Pourtant, les physiciens veulent vérifier si ces petites ondes sont là. Ces ondulations pourraient être produites par des événements violents au début de l’histoire de l’univers, tels que des transitions de phase, au cours desquelles le cosmos passe d’un état à un autre, un peu comme l’eau se condense de la vapeur en liquide. Une autre possibilité concerne les minuscules trous noirs primordiaux, trop petits pour être formés par des moyens standards, qui pourraient être nés dans l’univers primitif. La physique dans ces régimes est si mal comprise que « même chercher [les ondes gravitationnelles] et ne pas les trouver nous dirait quelque chose », dit Domcke.

Ces ondes gravitationnelles sont si mystérieuses que leurs techniques de détection sont également en suspens. Mais les longueurs d’onde sont suffisamment petites pour pouvoir être observées avec des expériences de haute précision à l’échelle du laboratoire, plutôt qu’avec d’énormes détecteurs.

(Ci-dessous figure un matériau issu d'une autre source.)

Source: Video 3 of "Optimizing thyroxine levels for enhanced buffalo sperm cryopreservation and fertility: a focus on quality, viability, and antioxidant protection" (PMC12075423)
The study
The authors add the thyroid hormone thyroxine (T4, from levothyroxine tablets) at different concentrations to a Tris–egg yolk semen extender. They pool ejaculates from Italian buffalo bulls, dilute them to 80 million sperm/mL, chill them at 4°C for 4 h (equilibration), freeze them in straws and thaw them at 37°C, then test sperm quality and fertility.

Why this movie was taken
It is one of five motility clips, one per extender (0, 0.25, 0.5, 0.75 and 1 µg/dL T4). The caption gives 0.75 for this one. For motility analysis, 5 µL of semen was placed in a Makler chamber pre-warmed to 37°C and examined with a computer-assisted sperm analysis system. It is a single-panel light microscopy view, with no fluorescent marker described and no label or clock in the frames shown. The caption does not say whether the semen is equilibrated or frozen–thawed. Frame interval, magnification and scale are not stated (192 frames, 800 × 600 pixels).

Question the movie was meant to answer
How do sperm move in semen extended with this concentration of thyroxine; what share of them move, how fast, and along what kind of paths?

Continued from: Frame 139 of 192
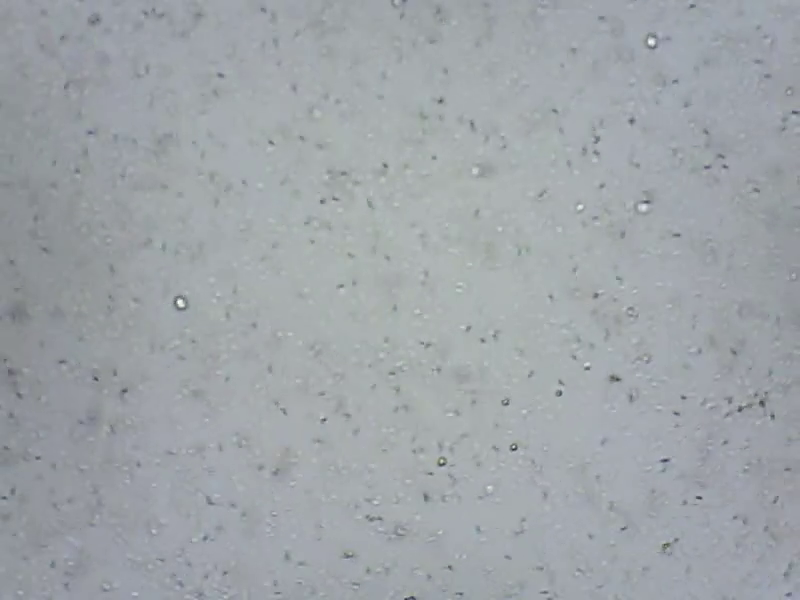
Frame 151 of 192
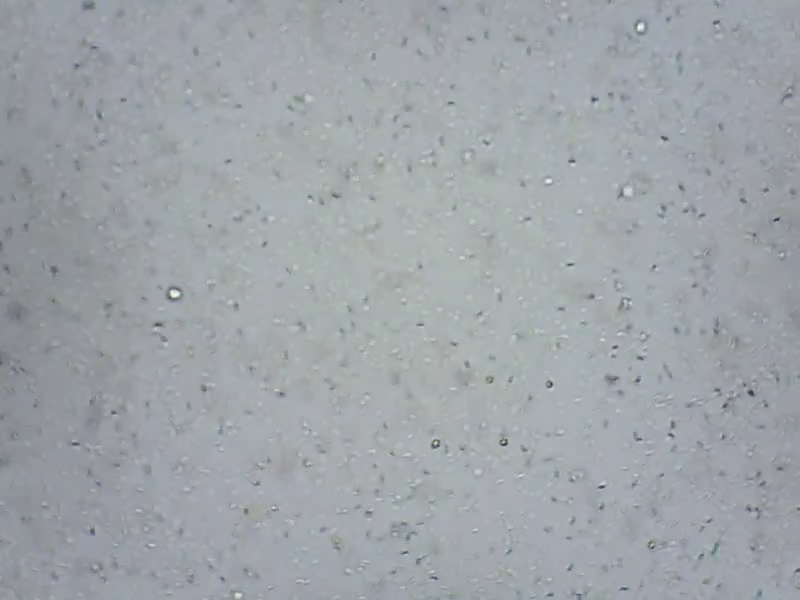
The sperm keep beating vigorously: most heads still cannot be matched across short gaps, while round passive bodies drift the same general way on traceable paths. Flagellar ATP supply shows no visible failure.

The slanting group near the edge keeps travelling with the drift as a unit. Its dark spot, a small body touching the spot, a head-sized fleck to one side and the row on the other side all keep their relative places, while free sperm change around them. The attached cells therefore probably contribute no net propulsion, although weak tail beating would be too fine to see here.

The dark clump barely shifts, so it is probably loosely held to the glass. A dark, head-sized body, probably the one I followed earlier, also nearly stops while its droplet-like neighbour drifts on. It could be an immotile sperm settling in slow fluid or sticking to the glass, but may be debris. The motile share remains unresolved.

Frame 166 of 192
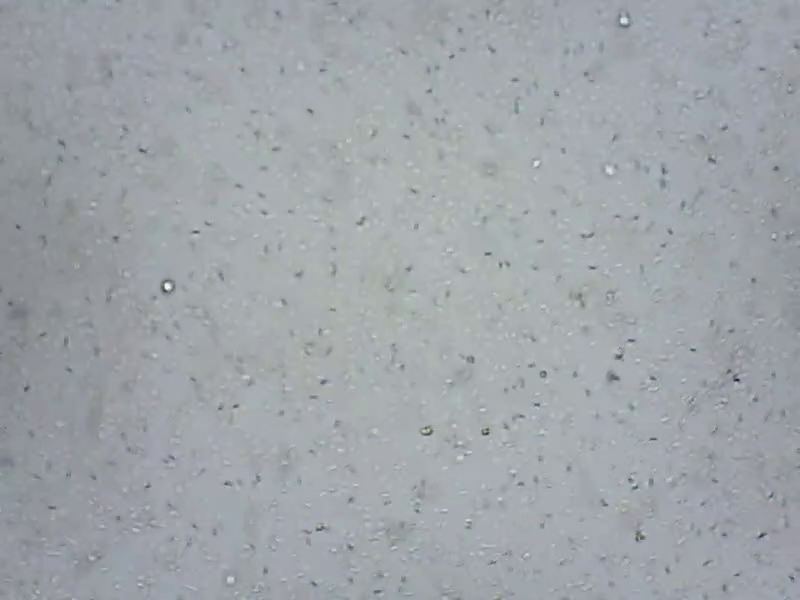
The sperm keep beating vigorously, with heads rearranging across short gaps while round bodies creep along continuous paths. Nothing suggests the flagella are running short of ATP over this stretch.

The slanting row near the edge loses contrast and is only a faint line by the end, but the group has not broken up. Its dark spot, the small body touching it and the fleck at its side stay together as all drift on. Cells at one end have more likely tilted or left focus as the group turns in depth than swum away, though loss of some cannot be excluded. None shows propulsion of its own.

The clump again barely moves. Past it, one pair of small round bodies spreads while another nearby pair closes, so fluid speed differs locally, through depth or flagellar stirring. The motile share and path shapes remain unresolved.

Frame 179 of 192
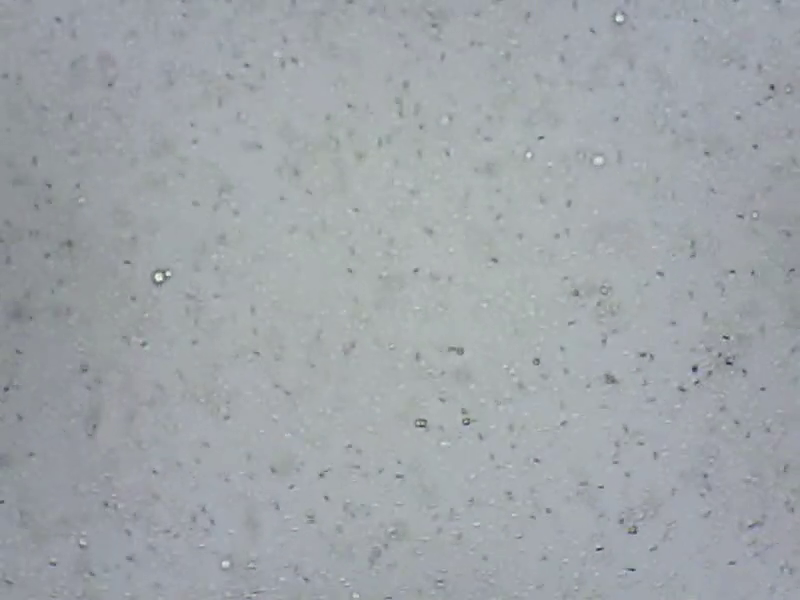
The sperm keep beating vigorously while the attached group near the edge drifts on among them. The row beside the persistent dark spot, faint at first, becomes distinct again on the same side and in much the same arrangement, and the body touching the spot and the fleck at its side never left. The same attached cells coming back into focus explain this more simply than new sperm lining up. They could be joined by their heads, or stuck to a faint strand or debris; the view cannot tell which.

The small round body, long hidden, re-emerges from its larger partner late on, which again argues against fusion. Having hidden and reappeared beside the same partner twice, it may be loosely bound and tumbling with it, rather than simply sliding past in another layer as I proposed.

The clump stays almost still while two compact dark bodies converge, mostly early, as uneven flow could produce. The motile share and path shapes remain unresolved.

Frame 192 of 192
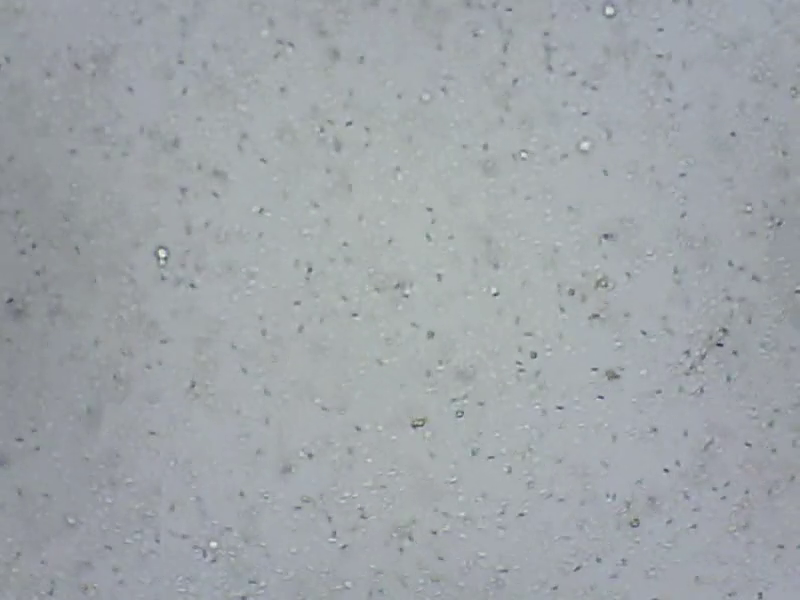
The sperm are still beating vigorously as the clip ends: nearly three in five dark heads have no counterpart within a head's length one frame later, as at the start, while passive bodies creep along the drift. Their flagella show no visible failure over this short recording.

The smaller round body slips back into the outline of its larger partner midway, then comes out on another side and stays against it. This strengthens the idea of a loosely bound pair tumbling in the flow, although close passage at different depths remains possible.

Beside the persistent dark spot, the attached flecks keep their places and the row ends steeper, so the group is turning as it drifts; passing sperm briefly add to its outline. The clump barely moves while droplets elsewhere travel several times farther, so fluid speed still differs locally.

The clip therefore supports widespread active swimming beside a minority that only drifts: about three in ten head signals can be followed for five frames or more, mostly along the flow. It gives no exact motile share, speed or path shape, and any thyroxine effect needs comparison with the other extenders.

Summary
Buffalo sperm swim when dynein slides the flagellum's microtubules, using ATP from mitochondria and glycolysis; the bending wave pushes the head forward. Hundreds of mostly single sperm fill the extender at frame 1, with no common heading. From frame 12 to frame 192 nearly three in five dark heads have no counterpart within a head's length one frame later, while passive bodies follow traceable paths. Many sperm are evidently swimming, and this fraction does not fall during the clip. About three in ten head signals can be followed for five frames or more and mostly slide along the flow; these are probably immotile or weakly beating sperm, with some droplets.

The extender also drifts. The crystal-like body turns as it is carried along, passes upright by frame 92 and is gone by frame 139, while a dark clump creeps much less, in fits. Unequal drift fits fluid layers moving at different speeds, perhaps with added flagellar stirring. A small round body beside a larger one is separate at frame 92, hidden at frame 139, and on its other side at frame 192, so lasting fusion is unlikely. Near one edge a group of sperm-sized flecks around a dark spot drifts and turns together from about frame 81 onward. The frames carry no clock, so times are frame numbers only.

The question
The movie answers it only partly. Many sperm in this extender swim actively: most heads cannot be matched even between consecutive frames, while droplets and the clump stay traceable (compare frames 40, 92, 139 and 192). Drift alone cannot explain that, although rolling heads and low contrast add flicker.

A sizeable minority drifts without swimming off, but an exact motile share cannot be given, because flicker hides some slow cells and fast cells cannot be followed. Speed needs a frame interval and scale, and no swimmer's path was resolved. In the companion clips, the share of heads with no counterpart one frame later is lower: about 12% without thyroxine, 17% at 0.25, 27% at 0.5 and 34% at 1 µg/dL, against 59% here. That order would fit livelier sperm at this dose, but each is a single clip, and crowding, contrast and possibly frame interval differ, so it does not prove a thyroxine effect.

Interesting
1. Sperm-sized flecks stay in place around a drifting dark spot (frames 87–192), and one swings by about 90 degrees around it as the row steepens. They are probably sperm stuck together or to a strand of mucus or yolk. Egg yolk in the medium can induce head-to-head agglutination in mammalian sperm (PMC7463926). I am fairly sure they are attached, but unsure of what holds them or whether they are alive. Higher magnification, a viability stain, and a mucin or lipid stain would test this.

2. The crystal-like body swings partly back as it turns (frames 22, 40, 61, 106), and neighbouring droplets separate and converge unevenly. Swimming sperm may stir the extender, which could help mix nutrients. My confidence is low to moderate, because unsteady flow would look similar. Beads in a sealed chamber with live, immobilised or diluted sperm would separate the two.

3. The small round body hides and reappears beside the same partner (frames 70–192). They may be loosely bound yolk droplets, perhaps bridged by lipoprotein. My confidence is low, as crossing at different depths remains possible. Depth-resolved imaging with a lipid dye, in extender without sperm, would show whether they touch.

Les scientifiques pourraient même être en mesure de réutiliser les données d’expériences conçues avec d’autres objectifs en tête. Lorsque les ondes gravitationnelles rencontrent des champs électromagnétiques, les ondulations peuvent se comporter de manière similaire à d’hypothétiques particules subatomiques appelées axions (SN : 17/03/22). Ainsi, les expériences recherchant ces particules pourraient également révéler des mini-ondes gravitationnelles.

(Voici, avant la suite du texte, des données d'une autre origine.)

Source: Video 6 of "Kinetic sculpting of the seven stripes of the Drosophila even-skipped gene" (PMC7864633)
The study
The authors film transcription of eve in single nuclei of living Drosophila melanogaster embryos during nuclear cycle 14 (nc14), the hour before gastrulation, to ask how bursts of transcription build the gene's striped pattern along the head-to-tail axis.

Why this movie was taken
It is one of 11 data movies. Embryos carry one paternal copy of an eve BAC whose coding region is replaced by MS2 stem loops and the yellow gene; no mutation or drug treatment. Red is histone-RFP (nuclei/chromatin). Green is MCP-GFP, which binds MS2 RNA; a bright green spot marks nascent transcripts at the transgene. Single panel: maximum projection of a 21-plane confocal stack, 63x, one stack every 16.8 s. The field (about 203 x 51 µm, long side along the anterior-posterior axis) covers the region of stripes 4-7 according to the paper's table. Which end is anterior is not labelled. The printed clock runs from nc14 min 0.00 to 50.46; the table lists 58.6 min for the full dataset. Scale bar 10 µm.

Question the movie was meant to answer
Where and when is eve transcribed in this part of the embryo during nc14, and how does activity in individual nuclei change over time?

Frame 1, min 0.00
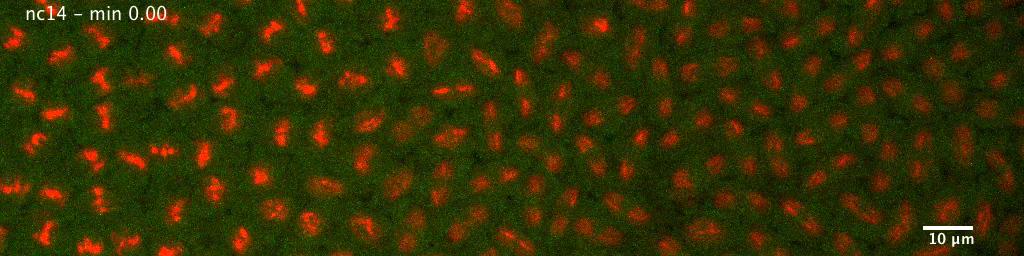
The embryo is a syncytium: nuclei share one cytoplasm beneath the surface and divide almost in step, without complete cell membranes between them until cellularization during nc14. Each nucleus reads local concentrations of transcription factors, notably the gap repressors Hunchback, Krüppel, Knirps and Giant. Separate eve enhancers interpret these inputs and drive the gene in bursts, as groups of polymerases load onto it. Here the single transgene copy makes RNA carrying MS2 loops; bound MCP-GFP should appear as one spot per active nucleus, its brightness tracking nascent RNA. The experiment asks which nuclei burst, when, and how stripes 4-7 emerge from that.

Now the nuclei are finishing the thirteenth division as a mitotic wave crosses the field. At one end, sparse, compact histone-RFP bars are probably metaphase plates seen edge-on; toward the opposite end, chromatin is dimmer and more closely packed, and some of it still forms elongated pairs of parting daughter sets. Those nuclei are therefore probably in late anaphase or early telophase, about a minute ahead. The clock's zero covers nuclei of slightly different ages. No clear transcription spot is visible, and MCP-GFP is diffuse. This fits mitosis, which is known to halt transcription and clear nascent transcripts, so eve probably has to restart in each daughter nucleus.

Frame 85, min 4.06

Les ondes gravitationnelles se présentent dans un spectre de longueurs d'onde plus courtes et plus longues. Chaque plage de longueurs d'onde est générée par différentes sources. Les pulsars et les étoiles explosives, ou supernovas, génèrent des ondulations de courte longueur d'onde. D’autres ondes sont produites par des paires d’étoiles à neutrons ou par des paires de trous noirs de masse stellaire, dont la masse est inférieure à 100 fois celle du soleil. Des longueurs d’onde encore plus longues sont générées par des paires de trous noirs supermassifs.

Différentes longueurs d'onde peuvent être repérées à l'aide de différents types de détecteurs, notamment des détecteurs au sol tels que LIGO, des détecteurs spatiaux tels que LISA et des mesures d'impulsions d'étoiles mortes appelées pulsars. Des longueurs d’onde particulièrement longues peuvent être détectées en étudiant la lumière émise peu après le Big Bang, le fond diffus cosmologique. D'autres types de détecteurs (non illustrés) pourraient combler les lacunes.

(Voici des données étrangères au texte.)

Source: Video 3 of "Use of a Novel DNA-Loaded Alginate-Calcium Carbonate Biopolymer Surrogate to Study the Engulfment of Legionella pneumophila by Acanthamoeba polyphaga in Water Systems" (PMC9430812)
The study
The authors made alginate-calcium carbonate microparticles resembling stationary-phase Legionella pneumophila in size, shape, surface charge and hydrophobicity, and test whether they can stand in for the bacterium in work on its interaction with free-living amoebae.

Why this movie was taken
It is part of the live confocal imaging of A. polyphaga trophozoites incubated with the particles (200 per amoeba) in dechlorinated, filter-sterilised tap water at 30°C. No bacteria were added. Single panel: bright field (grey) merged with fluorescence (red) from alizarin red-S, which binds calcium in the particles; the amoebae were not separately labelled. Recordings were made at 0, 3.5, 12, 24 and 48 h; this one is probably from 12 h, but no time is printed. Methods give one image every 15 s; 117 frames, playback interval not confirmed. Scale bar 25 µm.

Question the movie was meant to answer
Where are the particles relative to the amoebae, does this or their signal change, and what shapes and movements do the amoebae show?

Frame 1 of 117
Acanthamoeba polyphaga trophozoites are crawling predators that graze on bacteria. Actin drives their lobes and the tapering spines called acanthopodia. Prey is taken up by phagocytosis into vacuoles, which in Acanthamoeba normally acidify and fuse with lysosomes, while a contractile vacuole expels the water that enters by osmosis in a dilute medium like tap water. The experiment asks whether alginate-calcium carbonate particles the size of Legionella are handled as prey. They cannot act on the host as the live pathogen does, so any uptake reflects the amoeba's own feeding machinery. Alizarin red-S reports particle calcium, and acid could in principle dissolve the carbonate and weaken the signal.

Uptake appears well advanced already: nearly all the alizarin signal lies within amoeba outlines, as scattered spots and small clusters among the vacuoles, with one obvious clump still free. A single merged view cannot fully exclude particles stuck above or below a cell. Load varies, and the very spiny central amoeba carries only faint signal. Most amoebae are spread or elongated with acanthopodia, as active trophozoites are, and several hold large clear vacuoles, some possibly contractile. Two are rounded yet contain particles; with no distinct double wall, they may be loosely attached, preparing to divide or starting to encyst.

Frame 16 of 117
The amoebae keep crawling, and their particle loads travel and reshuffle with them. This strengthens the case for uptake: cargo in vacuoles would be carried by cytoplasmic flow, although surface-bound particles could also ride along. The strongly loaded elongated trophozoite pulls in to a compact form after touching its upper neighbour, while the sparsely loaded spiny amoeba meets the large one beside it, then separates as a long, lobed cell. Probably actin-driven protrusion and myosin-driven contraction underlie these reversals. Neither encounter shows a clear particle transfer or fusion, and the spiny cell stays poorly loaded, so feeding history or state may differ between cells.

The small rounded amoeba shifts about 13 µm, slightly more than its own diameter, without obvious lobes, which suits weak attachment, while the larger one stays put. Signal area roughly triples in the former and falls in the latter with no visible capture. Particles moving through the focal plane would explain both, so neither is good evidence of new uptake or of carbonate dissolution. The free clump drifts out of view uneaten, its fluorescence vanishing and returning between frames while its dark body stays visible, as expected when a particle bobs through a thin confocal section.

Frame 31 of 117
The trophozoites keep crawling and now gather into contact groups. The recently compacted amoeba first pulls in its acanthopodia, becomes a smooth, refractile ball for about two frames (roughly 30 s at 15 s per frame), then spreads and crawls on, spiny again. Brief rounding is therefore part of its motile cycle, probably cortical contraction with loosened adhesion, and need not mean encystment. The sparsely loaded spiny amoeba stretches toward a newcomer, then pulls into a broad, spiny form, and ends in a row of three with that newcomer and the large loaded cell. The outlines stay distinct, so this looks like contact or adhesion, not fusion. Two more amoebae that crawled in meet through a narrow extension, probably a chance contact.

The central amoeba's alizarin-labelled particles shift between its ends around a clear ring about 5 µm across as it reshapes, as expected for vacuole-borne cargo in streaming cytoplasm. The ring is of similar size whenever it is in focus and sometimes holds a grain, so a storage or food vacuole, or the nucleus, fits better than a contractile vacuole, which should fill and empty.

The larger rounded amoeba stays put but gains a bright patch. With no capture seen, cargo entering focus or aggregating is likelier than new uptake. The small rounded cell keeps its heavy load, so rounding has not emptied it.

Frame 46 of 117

Attraper des ondes gravitationnelles, c'est comme pagayer à contre-courant : un parcours difficile, mais qui en vaut la peine pour les vues panoramiques. "Les ondes gravitationnelles sont vraiment très difficiles à détecter", explique Hogan. Il a fallu des décennies de travail avant que LIGO ne repère ses premières houles, et il en va de même pour la technique de chronométrage des pulsars. Mais les astronomes ont immédiatement commencé à en récolter les fruits. "C'est une toute nouvelle vision de l'univers", dit Hogan.

Les ondes gravitationnelles ont déjà permis de confirmer la théorie de la relativité générale d'Einstein, de découvrir une nouvelle classe de trous noirs de masses moyennes et de démasquer les feux d'artifice qui se produisent lorsque deux objets ultradenses appelés étoiles à neutrons entrent en collision (SN : 11/02/16 ; SN : 9 /2/20 ; SN : 16/10/17).

Et il est encore tôt pour la détection des ondes gravitationnelles. Les scientifiques ne peuvent que deviner ce que les futurs détecteurs révéleront. "Il y a bien plus à découvrir", dit Hogan. "C'est forcément intéressant."